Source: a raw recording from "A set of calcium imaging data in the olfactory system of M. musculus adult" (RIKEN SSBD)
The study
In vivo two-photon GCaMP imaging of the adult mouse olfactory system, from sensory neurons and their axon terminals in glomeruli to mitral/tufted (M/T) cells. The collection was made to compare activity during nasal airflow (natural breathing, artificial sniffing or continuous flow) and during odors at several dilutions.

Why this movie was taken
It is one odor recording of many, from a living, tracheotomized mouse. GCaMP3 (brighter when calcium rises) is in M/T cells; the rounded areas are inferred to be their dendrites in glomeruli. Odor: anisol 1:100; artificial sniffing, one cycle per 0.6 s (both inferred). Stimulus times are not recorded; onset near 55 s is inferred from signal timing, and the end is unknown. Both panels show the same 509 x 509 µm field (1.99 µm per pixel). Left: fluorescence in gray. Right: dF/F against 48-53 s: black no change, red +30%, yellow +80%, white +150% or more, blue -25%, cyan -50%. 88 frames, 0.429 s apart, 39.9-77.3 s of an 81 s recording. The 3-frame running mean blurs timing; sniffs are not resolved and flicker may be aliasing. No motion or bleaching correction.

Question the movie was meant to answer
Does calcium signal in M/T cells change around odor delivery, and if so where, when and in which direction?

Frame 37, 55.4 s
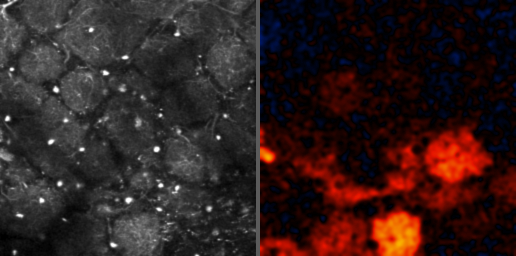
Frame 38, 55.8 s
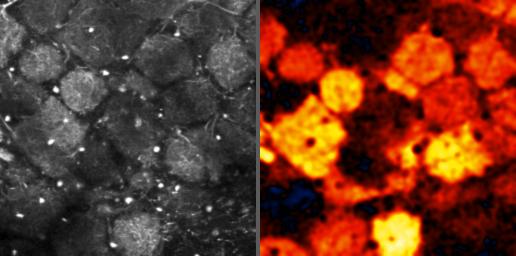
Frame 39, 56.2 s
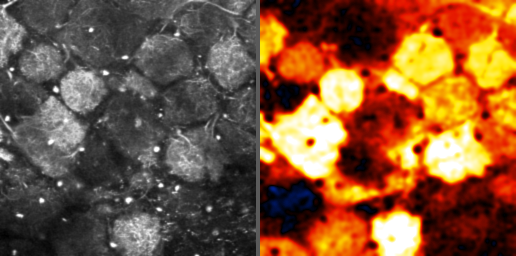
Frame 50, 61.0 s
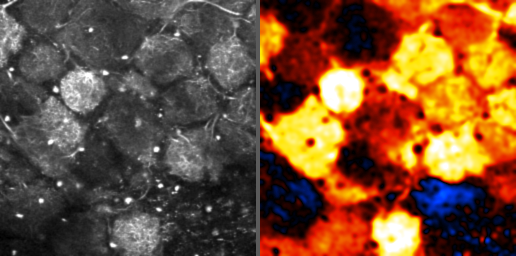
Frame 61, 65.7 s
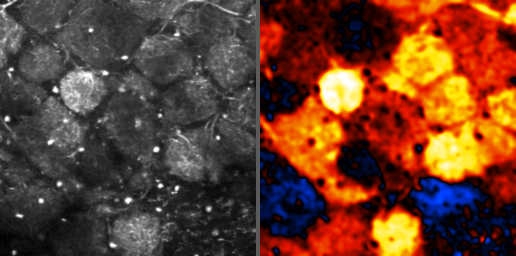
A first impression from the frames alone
One glomerulus goes from strong excitation to lasting suppression, starting its descent during the odor. Seen: M/T calcium falls from about 110% near 58 s to just under 20% at 67.4 s, then to about -9% at 68.7 s and -20% by 76 s, filling one sharp outline while the glomerulus to its left stays positive. The same glomerulus also dipped for seconds before odor. Inference: it may have ongoing airflow or spontaneous drive that is first overridden and then removed. Sensory adaptation, presynaptic inhibition or accumulating local inhibition could each do this. Per my earlier summary, it crossed below reference about 2 s before the switch in another trial, so offset is not the sole cause.

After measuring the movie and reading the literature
One odor-excited glomerulus ends quieter than before odor
In 3 of 3 trials in one mouse, the output-cell dendrites of one glomerulus brighten strongly to an odor, fade while the odor is apparently still on, and then stay about 30% dimmer than before the odor, with less of their usual flicker, until the clip ends; the cause is untested.

Mitral and tufted cells gather sensory input in glomeruli, many of which are active before any odor arrives. The first reader noticed one that anisol excites strongly and that ends darker than it began.

First, what cannot be settled. There is no sensory-terminal movie, airflow trace, drug, no-odor trial or second color channel, so the cause is untested. All evidence is one glomerulus in three trials of one mouse.

The observation holds in 3 of 3 trials. In the main movie the glomerulus rises to about +154%, declines steadily, is +24% at 67.4 s, -15% at 68.7 s and -30% at the end. The others end at -30% and -34%. The low fills the same pixels that had been excited. Neighbours differ, an unresponsive glomerulus is at +3 to +5%, and the measured drift has no effect when simulated. Running means, the excerpt and the choice of reference cannot create it, though the end of the clip hides recovery. It is the deepest case, not the only one: a left-edge glomerulus does the same more weakly in 3 of 3 trials.

That odor offset is not the sole cause is supported by the decline during odor in 3 of 3 trials. Actual undershoot before offset occurs in 1 of 3: in trial 1 the signal passes zero at 64.4 s and leaves its pre-odor range at 65.7 s, while other glomeruli first show offset at 67.0 s. In trials 2 and 3 it crosses at or after the common offset, with a steeper fall.

The low state is also quieter. Fluctuation shared by the two halves, which excludes shot noise, falls from 3.2-3.8% to 0.7-1.4%. This happens in 12 of 12 glomerulus-trials that end below 90% of baseline, but also in 5 of 9 that end near baseline, so it is not a signature of suppression. The pre-odor dip is an ordinary fluctuation and is not evidence for airflow drive.

Loss of excitatory input is slightly favoured because published imaging found suppression of these cells nearly always accompanied by less glutamate (PMC8059884). Inhibition within the bulb is a close rival (PMC8474650). A general after-effect of strong activity is less likely, because more strongly excited glomeruli undershoot less. A change of airflow is not excluded.

The nearest paper opened, PMC13066794, already describes suppression of odor-excited mouse glomeruli after odor; biphasic responses are also known (26 of 748 pairs, PMC8059884). What remains is a clean repeat of a known kind, starting during a long odor. The likely source paper could not be read and may plot this trace.

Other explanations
1. Inhibition inside the bulb (GABA-B presynaptic, periglomerular, lateral): about 0.35, untested. For: (195,195) is suppressed from about 57 s while others are excited, and LL(35,203) sinks slowly after offset; output can decline while sensory input stays stable (PMC8474650). Against: nothing isolates it here.

2. After-hyperpolarization of M/T cells, or pH quenching of GCaMP3 after strong activity: about 0.1. Against: more strongly excited glomeruli undershoot less (+284% ends at -7%, +260% at +15%, +251% at -3%); peak and late level not correlated (Spearman 0.40, p=0.20, n=12). A cell-type-specific version is not excluded.

3. Airflow changed or stopped after odor: about 0.1. For: it could silence airflow-driven glomeruli selectively and reduce fluctuations in several glomeruli, as seen. Against: trial 1 is already below its pre-odor range about 1.3 s before offset, and (195,195) is low throughout odor. No airflow trace.

4. Motion, focus, bleaching, vessel absorption: under 0.05. A very local vessel effect is unlikely given the exact match to the excited outline, but there is no second channel.

5. High reference period: under 0.02.

6. Processing: the 3-frame running mean blurs timing by about 0.4 s and lowers all fast fluctuation equally before and after; it cannot make a 9 s low. The excerpt ends at 77.3 s, so recovery is unseen. The fixed dF/F reference affects size, not sign.

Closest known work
NEAREST, opened: PMC13066794: mouse M/T dendrites in glomeruli, two-photon GCaMP6f, 5 s odors; discusses suppression of ON responders in the OFF period and long-lasting anticorrelated post-odor states. Same: excited M/T glomeruli go low after odor. Left as new here: a single-glomerulus case under artificial sniffing (inferred), with the decline starting during a roughly 12 s odor, and lower shared fluctuation in the low state; neither was in the passages read.

PMC8059884 (opened): glutamate onto M/T dendrites; biphasic responses in 26 of 748 glomerulus-odor pairs (3.5%); adaptation common; M/T suppression nearly always with lower glutamate. Same response class; shorter odors (2-4 s); lasting state after offset not in the passages read.

PMC8474650 (opened): output declines on repeated odor with stable input. Differs: repeated pulses; undershoot below baseline not in the passages read.

PMC13116878 (opened): glomerulus-specific basal activity, partly airflow-driven, with ongoing calcium fluctuations in active glomeruli; no post-odor undershoot in the passages read.

PMC11908152 (opened): excited and suppressed M/T glomeruli across concentration; this sequence not in the passages read.

PMC6597857 (opened): inhalation-linked suppression, detectability depends on baseline activity.

PMC3610170 (opened): habituation of M/T responses. PMC4585128 (opened; abstract): habituation after 30 s odor attributed to reduced peripheral input.

Patterson 2013 (PMC3761593) could not be opened.

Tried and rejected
Registration, saturation, duplicate frames: no artefact. Other references: no change. Detrended SDs on unequal windows replaced by lag-3 differences with equal-length pre-odor windows, then by covariance of the two halves to exclude shot noise. My first reading, that quieting marks the suppressed state, was narrowed: across 12 glomeruli the shared-fluctuation ratio follows the late level (Spearman 0.90), but some at baseline also quiet, and part of this may be ordinary scaling of fluctuation with brightness. The small (195,195) region gives negative half-covariances in 2 of 3 trials after odor and weak ones before, so its ratios are noise-limited. The 'unresponsive' control had little biological fluctuation to lose, so it tests optics, not biology. Claim that trial 1 crosses about 3 s before offset was narrowed to 2.6 s for zero and 1.3 s for leaving the pre-odor range (a check crashed before printing this). Later crossing from trial 1 to 3: n=3, not interpreted. Aliased sniffing as the source of pre-odor fluctuation: power mainly below 0.3 Hz, though the running mean would hide an alias near 0.67 Hz (a check and inference). Dependence of late level on peak or F0: not significant.

☆ ☆ ☆ ☆ ☆ ☆ ☆

(Directions): All lines with the word "adult" should be copied from the material above.

(Written response):
Source: a raw recording from "A set of calcium imaging data in the olfactory system of M. musculus adult" (RIKEN SSBD)
In vivo two-photon GCaMP imaging of the adult mouse olfactory system, from sensory neurons and their axon terminals in glomeruli to mitral/tufted (M/T) cells. The collection was made to compare activity during nasal airflow (natural breathing, artificial sniffing or continuous flow) and during odors at several dilutions.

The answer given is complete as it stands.